Ramblings of an aging IT geek
← Ramblings of an aging IT geek
networking

cutting a flat network into vlans without burning the weekend

Splitting a single flat home network into VLANs for IoT, lab and trusted devices, and the small things that bite when everything used to be able to see everything.

Patch cables in a home network switch

The house network had been one flat /24 for years, which is to say every smart plug, every lab VM and my laptop all sat in the same broadcast domain and trusted each other completely. That is fine right up until you add a cheap IoT thing that phones home constantly and you start wondering who else it could be talking to.

So: VLANs. One for trusted kit, one for the lab, one for IoT that gets internet and nothing else. The router side was the easy part, a handful of interfaces and firewall rules. The painful bit was that everything had grown up assuming a flat network. mDNS stopped crossing between segments, so the printer vanished and casting from the trusted VLAN to a TV on the IoT VLAN just sat there spinning. The fix was an mDNS reflector and a couple of very specific allow rules, not the blanket "let trusted reach IoT" I was tempted to write at 11pm.

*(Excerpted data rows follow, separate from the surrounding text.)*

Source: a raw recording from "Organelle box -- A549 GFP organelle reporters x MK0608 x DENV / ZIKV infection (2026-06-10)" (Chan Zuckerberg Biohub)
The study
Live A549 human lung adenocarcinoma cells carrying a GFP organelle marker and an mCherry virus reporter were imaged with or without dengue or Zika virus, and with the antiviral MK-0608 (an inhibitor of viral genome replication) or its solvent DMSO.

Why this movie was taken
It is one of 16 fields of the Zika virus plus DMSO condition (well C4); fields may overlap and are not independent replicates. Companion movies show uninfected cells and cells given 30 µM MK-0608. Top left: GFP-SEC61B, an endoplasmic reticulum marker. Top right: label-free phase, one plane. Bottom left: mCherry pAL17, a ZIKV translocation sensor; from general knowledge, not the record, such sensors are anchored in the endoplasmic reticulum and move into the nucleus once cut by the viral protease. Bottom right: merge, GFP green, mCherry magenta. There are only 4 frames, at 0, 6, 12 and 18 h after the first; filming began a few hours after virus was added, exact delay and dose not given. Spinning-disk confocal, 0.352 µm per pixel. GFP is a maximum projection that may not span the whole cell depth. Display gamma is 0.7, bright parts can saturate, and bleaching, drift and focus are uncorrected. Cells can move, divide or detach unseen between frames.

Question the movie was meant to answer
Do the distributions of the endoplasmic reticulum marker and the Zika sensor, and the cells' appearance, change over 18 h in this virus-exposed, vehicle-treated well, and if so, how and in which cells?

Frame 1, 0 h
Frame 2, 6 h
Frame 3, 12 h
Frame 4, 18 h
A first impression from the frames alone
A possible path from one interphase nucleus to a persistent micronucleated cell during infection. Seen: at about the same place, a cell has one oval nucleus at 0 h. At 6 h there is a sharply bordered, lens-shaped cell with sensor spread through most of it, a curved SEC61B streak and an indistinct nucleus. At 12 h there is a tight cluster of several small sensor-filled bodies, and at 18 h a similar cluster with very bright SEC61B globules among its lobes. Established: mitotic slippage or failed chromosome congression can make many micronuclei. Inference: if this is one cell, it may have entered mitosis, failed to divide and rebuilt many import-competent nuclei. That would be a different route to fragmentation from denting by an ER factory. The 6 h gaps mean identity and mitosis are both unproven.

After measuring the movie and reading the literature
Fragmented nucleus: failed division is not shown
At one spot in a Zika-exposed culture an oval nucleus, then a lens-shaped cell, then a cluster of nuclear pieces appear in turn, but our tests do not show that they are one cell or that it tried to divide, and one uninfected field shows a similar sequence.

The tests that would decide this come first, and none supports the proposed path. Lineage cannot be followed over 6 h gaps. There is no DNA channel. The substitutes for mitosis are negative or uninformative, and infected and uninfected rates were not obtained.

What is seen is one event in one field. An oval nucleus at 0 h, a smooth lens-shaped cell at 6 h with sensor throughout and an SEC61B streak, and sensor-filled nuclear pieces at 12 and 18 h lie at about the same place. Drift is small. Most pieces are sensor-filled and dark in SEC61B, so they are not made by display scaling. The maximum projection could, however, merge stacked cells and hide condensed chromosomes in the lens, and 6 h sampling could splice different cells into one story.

The other trap was DHCP. Half the lab had static leases pinned to the old subnet, so they came up with addresses that no longer routed anywhere. I caught it because nothing in the lab could reach the gateway, which at least fails loudly.

It works now and I can finally answer "what can the doorbell talk to" with a rule rather than a shrug. Worth doing. Just don't do the IoT segment last, do it first, because that is the whole reason you started.